Is it hyperbolic to compare The Hills to The Godfather II? One is a spin-off and one is a sequel, but many would agree that both surpass their antecedents. The Hills took the best stars from Laguna Beach and somehow threw them in with a cast that was just as good, if not better, than them. Laguna Beach may have done it first, but The Hills did it best, and created a number of cultural touchstones in the process. Where would we be without Audrina’s dead eyes, Spencer and Heidi’s crystals, and LC’s mascara smears?
For six seasons, The Hills followed Lauren Conrad (and later, Kristen Cavallari) and her friends as they navigated extremely dumb jobs, roommate and friend tiffs, and nights out at Les Deux, the Hollywood nightclub whose name they constantly mispronounced. Many claimed it as a guilty pleasure, and it didn’t take long for it to surpass the popularity of its predecessor.

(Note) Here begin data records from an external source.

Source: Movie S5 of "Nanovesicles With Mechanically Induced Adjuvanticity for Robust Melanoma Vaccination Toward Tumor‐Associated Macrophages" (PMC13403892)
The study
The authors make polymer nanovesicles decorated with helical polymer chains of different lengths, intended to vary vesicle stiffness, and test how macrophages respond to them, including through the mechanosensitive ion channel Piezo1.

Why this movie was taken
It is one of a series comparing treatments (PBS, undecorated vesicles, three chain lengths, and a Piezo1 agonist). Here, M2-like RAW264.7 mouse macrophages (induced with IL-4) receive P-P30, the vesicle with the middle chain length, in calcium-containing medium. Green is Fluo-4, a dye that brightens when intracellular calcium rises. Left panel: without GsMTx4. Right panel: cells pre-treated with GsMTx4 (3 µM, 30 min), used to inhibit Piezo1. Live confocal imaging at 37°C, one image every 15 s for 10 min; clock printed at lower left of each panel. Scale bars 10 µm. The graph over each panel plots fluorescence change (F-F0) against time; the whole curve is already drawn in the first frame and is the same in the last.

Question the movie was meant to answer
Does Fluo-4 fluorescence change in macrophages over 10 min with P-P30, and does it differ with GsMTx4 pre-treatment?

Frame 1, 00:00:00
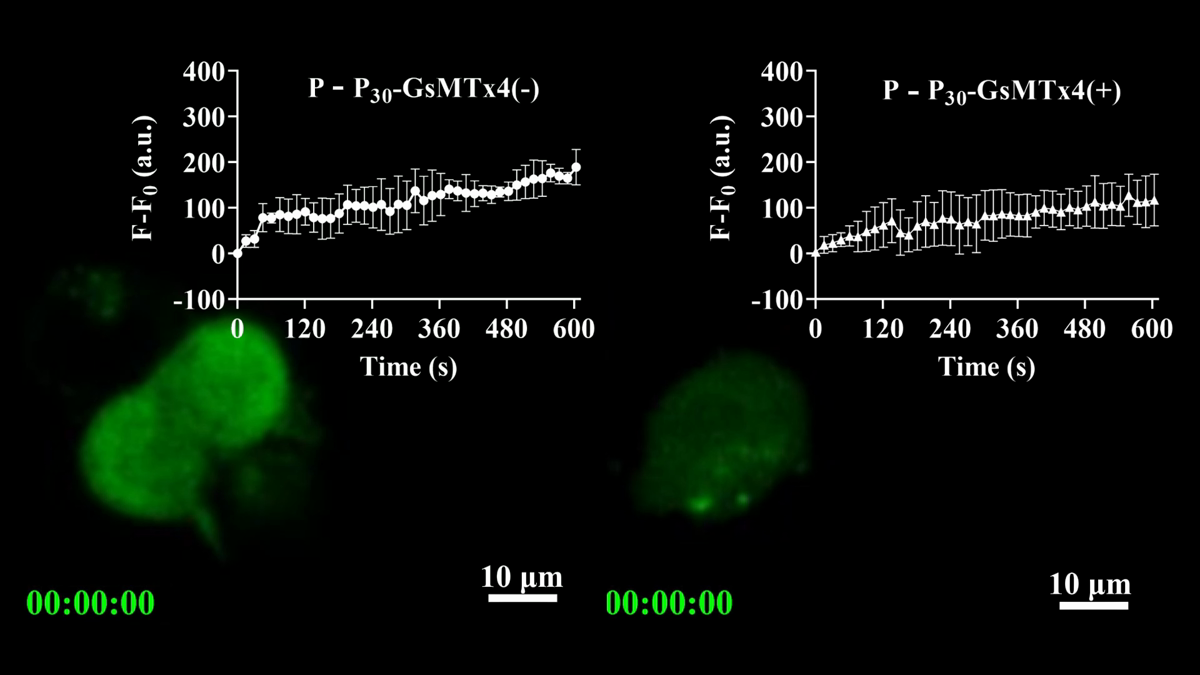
These M2-like macrophages normally hold cytosolic calcium near 100 nM, against roughly millimolar calcium outside, by pumping it out across the plasma membrane and into the endoplasmic reticulum. Piezo1, a trimeric cation channel, opens when membrane tension rises, so a vesicle that presses on or bends the membrane during contact or uptake could let calcium in, and Fluo-4 would brighten. GsMTx4, a spider-venom peptide, acts through the lipid around the channel and blocks other cationic mechanosensitive channels too (PMC7725602), so a smaller rise would suggest Piezo1 without proving it. Store release and store-operated entry could also contribute.

At time zero the cells are at their starting calcium level. Without GsMTx4, two rounded macrophages press together, either neighbours or perhaps recent daughters, and one extends a thin process; both already show diffuse Fluo-4 signal through the cell body. A faint patch lies beside the process. The single GsMTx4-treated cell is about 40% as bright. It holds two bright puncta near one edge and fainter ones further in, probably dye trapped in organelles, beside a dimmer oval about 6 µm across that is probably its nucleus. Fluo-4 is not ratiometric, so the difference may reflect dye loading or focus as much as resting calcium. It also matters later: F-F0 is not divided by F0, so a more heavily loaded cell gives a larger rise for the same calcium change.

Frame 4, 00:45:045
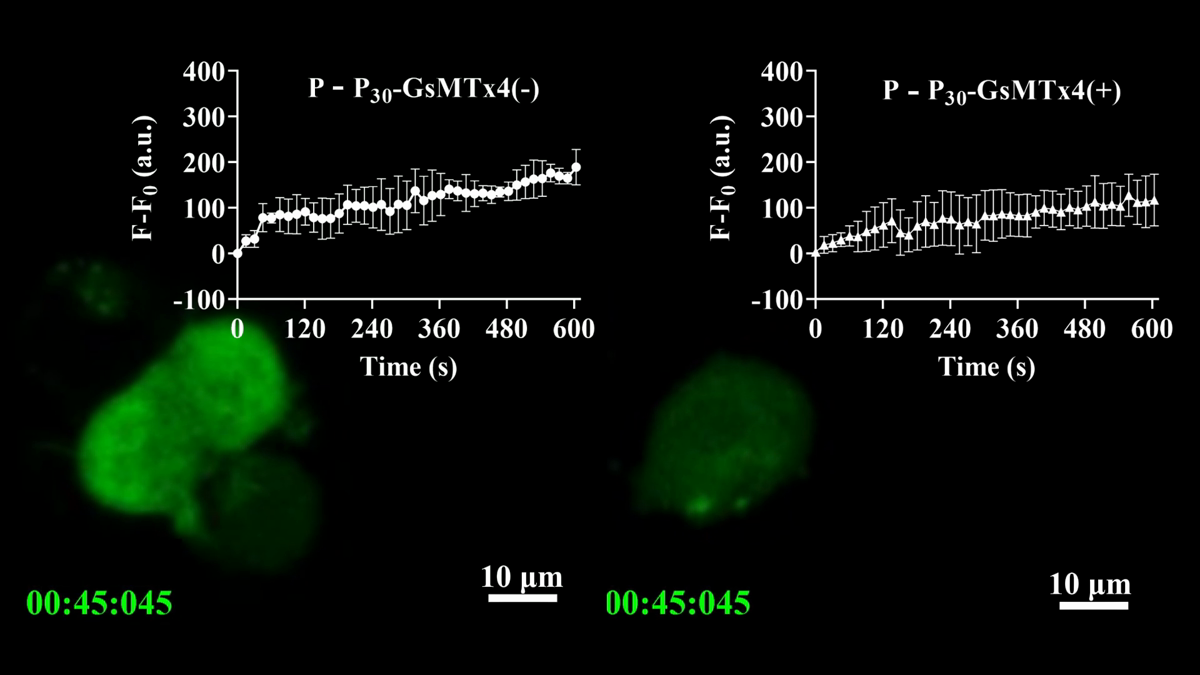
Cytosolic calcium probably begins to climb in the untreated pair: Fluo-4 changes little for the first 30 s, then steps up by about 13% by 45 s, most clearly in the outer cytoplasm of the cell bearing the process. The plotted mean creeps up from the start and makes its largest step at 45 s. Single Piezo1 openings usually inactivate within tens of milliseconds, so a rise this slow would more likely reflect many vesicle contacts opening channels repeatedly, perhaps amplified by store release.

The process shortens and thickens into a stub, as actin-driven protrusions do when they retract. Beside it, the faint patch fills out by 15 s into a round, dim body about 17 µm across. It is probably a weakly loaded neighbour entering the focal plane, though a large bleb is possible. The pair does not brighten until half a minute later, when this body hardly changes, so that focal change does not by itself explain the step.

The GsMTx4-treated cell also brightens gently: its diffuse signal is about 10% up by 45 s, mostly within the first 30 s, like its group's early slow climb. Its smaller puncta fade, perhaps by leaving focus, and stand out less as the cytosol around them brightens.

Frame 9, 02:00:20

Moreso than any of its contemporaries, The Hills seemed to blur the lines between reality and scripted TV. Critics often came at the show for this reason and called its plotlines contrived. However, The Hills also had the audacity to embrace that criticism and lampoon it in the final moments of the show’s finale. Cameras revealed the final farewell scene between two of the cast members had been fake. Producers had shot it in a backlot, in front of a Hollywood Hills backdrop. It was a self-referential stroke of genius, and the perfect cap off to a six-season run that managed to be entertaining despite the fact that the cast spent so much time staring at each other awkwardly without saying anything.